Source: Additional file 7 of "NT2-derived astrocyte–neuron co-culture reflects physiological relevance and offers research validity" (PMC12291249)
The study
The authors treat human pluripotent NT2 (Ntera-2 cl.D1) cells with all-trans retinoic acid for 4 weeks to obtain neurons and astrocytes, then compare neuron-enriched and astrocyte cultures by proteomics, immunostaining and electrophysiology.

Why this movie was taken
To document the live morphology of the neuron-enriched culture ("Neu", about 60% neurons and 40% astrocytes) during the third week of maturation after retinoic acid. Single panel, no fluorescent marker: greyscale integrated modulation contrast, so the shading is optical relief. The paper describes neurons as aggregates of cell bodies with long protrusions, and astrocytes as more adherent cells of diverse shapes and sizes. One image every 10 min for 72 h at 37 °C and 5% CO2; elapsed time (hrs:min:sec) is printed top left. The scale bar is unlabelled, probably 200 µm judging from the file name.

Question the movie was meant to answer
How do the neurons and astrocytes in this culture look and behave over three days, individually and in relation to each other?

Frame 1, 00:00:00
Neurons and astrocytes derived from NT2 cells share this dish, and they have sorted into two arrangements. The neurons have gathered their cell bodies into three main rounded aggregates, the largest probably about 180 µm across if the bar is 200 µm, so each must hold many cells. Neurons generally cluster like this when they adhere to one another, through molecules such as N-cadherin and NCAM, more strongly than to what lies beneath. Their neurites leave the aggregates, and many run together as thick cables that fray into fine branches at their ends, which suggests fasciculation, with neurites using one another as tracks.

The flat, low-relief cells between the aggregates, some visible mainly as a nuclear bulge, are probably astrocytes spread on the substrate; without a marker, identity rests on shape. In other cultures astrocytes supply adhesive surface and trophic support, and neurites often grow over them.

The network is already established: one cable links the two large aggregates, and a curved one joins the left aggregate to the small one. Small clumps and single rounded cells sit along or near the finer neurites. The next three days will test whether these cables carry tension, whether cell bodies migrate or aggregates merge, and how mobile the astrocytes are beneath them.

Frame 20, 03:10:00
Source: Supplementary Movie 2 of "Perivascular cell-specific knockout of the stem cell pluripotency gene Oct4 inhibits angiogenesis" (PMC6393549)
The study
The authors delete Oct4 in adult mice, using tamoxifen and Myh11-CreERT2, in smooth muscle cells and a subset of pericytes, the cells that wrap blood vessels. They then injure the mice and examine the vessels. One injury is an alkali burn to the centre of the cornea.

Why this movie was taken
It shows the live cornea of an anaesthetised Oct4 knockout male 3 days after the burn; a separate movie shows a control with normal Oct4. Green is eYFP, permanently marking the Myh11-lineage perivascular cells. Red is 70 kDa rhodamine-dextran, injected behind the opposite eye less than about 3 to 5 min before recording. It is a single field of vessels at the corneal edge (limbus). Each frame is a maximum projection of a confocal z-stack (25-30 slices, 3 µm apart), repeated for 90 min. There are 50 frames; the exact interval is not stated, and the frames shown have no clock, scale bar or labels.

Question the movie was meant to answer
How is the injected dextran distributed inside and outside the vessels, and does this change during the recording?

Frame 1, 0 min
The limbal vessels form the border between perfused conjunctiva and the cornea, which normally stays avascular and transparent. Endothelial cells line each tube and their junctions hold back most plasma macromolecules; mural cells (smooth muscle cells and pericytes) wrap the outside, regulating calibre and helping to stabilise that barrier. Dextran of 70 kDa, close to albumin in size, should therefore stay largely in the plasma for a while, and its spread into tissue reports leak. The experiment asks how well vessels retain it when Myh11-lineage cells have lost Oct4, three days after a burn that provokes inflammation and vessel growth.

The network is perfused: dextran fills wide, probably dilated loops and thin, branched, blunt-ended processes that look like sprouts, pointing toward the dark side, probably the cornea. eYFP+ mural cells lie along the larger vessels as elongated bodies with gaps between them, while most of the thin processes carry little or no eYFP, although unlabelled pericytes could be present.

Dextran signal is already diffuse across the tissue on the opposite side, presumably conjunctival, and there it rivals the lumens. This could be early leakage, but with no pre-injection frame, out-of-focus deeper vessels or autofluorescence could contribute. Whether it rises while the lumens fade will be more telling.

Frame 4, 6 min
◆ ◆ ◆ ◆ ◆
→ **ACTIVITY**: Reproduce the records above exactly. Leave nothing out.

→ **TASK OUTPUT**:
Source: Additional file 7 of "NT2-derived astrocyte–neuron co-culture reflects physiological relevance and offers research validity" (PMC12291249)
The study
The authors treat human pluripotent NT2 (Ntera-2 cl.D1) cells with all-trans retinoic acid for 4 weeks to obtain neurons and astrocytes, then compare neuron-enriched and astrocyte cultures by proteomics, immunostaining and electrophysiology.

Why this movie was taken
To document the live morphology of the neuron-enriched culture ("Neu", about 60% neurons and 40% astrocytes) during the third week of maturation after retinoic acid. Single panel, no fluorescent marker: greyscale integrated modulation contrast, so the shading is optical relief. The paper describes neurons as aggregates of cell bodies with long protrusions, and astrocytes as more adherent cells of diverse shapes and sizes. One image every 10 min for 72 h at 37 °C and 5% CO2; elapsed time (hrs:min:sec) is printed top left. The scale bar is unlabelled, probably 200 µm judging from the file name.

Question the movie was meant to answer
How do the neurons and astrocytes in this culture look and behave over three days, individually and in relation to each other?

Frame 1, 00:00:00
Neurons and astrocytes derived from NT2 cells share this dish, and they have sorted into two arrangements. The neurons have gathered their cell bodies into three main rounded aggregates, the largest probably about 180 µm across if the bar is 200 µm, so each must hold many cells. Neurons generally cluster like this when they adhere to one another, through molecules such as N-cadherin and NCAM, more strongly than to what lies beneath. Their neurites leave the aggregates, and many run together as thick cables that fray into fine branches at their ends, which suggests fasciculation, with neurites using one another as tracks.

The flat, low-relief cells between the aggregates, some visible mainly as a nuclear bulge, are probably astrocytes spread on the substrate; without a marker, identity rests on shape. In other cultures astrocytes supply adhesive surface and trophic support, and neurites often grow over them.

The network is already established: one cable links the two large aggregates, and a curved one joins the left aggregate to the small one. Small clumps and single rounded cells sit along or near the finer neurites. The next three days will test whether these cables carry tension, whether cell bodies migrate or aggregates merge, and how mobile the astrocytes are beneath them.

Frame 20, 03:10:00
Source: Supplementary Movie 2 of "Perivascular cell-specific knockout of the stem cell pluripotency gene Oct4 inhibits angiogenesis" (PMC6393549)
The study
The authors delete Oct4 in adult mice, using tamoxifen and Myh11-CreERT2, in smooth muscle cells and a subset of pericytes, the cells that wrap blood vessels. They then injure the mice and examine the vessels. One injury is an alkali burn to the centre of the cornea.

Why this movie was taken
It shows the live cornea of an anaesthetised Oct4 knockout male 3 days after the burn; a separate movie shows a control with normal Oct4. Green is eYFP, permanently marking the Myh11-lineage perivascular cells. Red is 70 kDa rhodamine-dextran, injected behind the opposite eye less than about 3 to 5 min before recording. It is a single field of vessels at the corneal edge (limbus). Each frame is a maximum projection of a confocal z-stack (25-30 slices, 3 µm apart), repeated for 90 min. There are 50 frames; the exact interval is not stated, and the frames shown have no clock, scale bar or labels.

Question the movie was meant to answer
How is the injected dextran distributed inside and outside the vessels, and does this change during the recording?

Frame 1, 0 min
The limbal vessels form the border between perfused conjunctiva and the cornea, which normally stays avascular and transparent. Endothelial cells line each tube and their junctions hold back most plasma macromolecules; mural cells (smooth muscle cells and pericytes) wrap the outside, regulating calibre and helping to stabilise that barrier. Dextran of 70 kDa, close to albumin in size, should therefore stay largely in the plasma for a while, and its spread into tissue reports leak. The experiment asks how well vessels retain it when Myh11-lineage cells have lost Oct4, three days after a burn that provokes inflammation and vessel growth.

The network is perfused: dextran fills wide, probably dilated loops and thin, branched, blunt-ended processes that look like sprouts, pointing toward the dark side, probably the cornea. eYFP+ mural cells lie along the larger vessels as elongated bodies with gaps between them, while most of the thin processes carry little or no eYFP, although unlabelled pericytes could be present.

Dextran signal is already diffuse across the tissue on the opposite side, presumably conjunctival, and there it rivals the lumens. This could be early leakage, but with no pre-injection frame, out-of-focus deeper vessels or autofluorescence could contribute. Whether it rises while the lumens fade will be more telling.

Frame 4, 6 min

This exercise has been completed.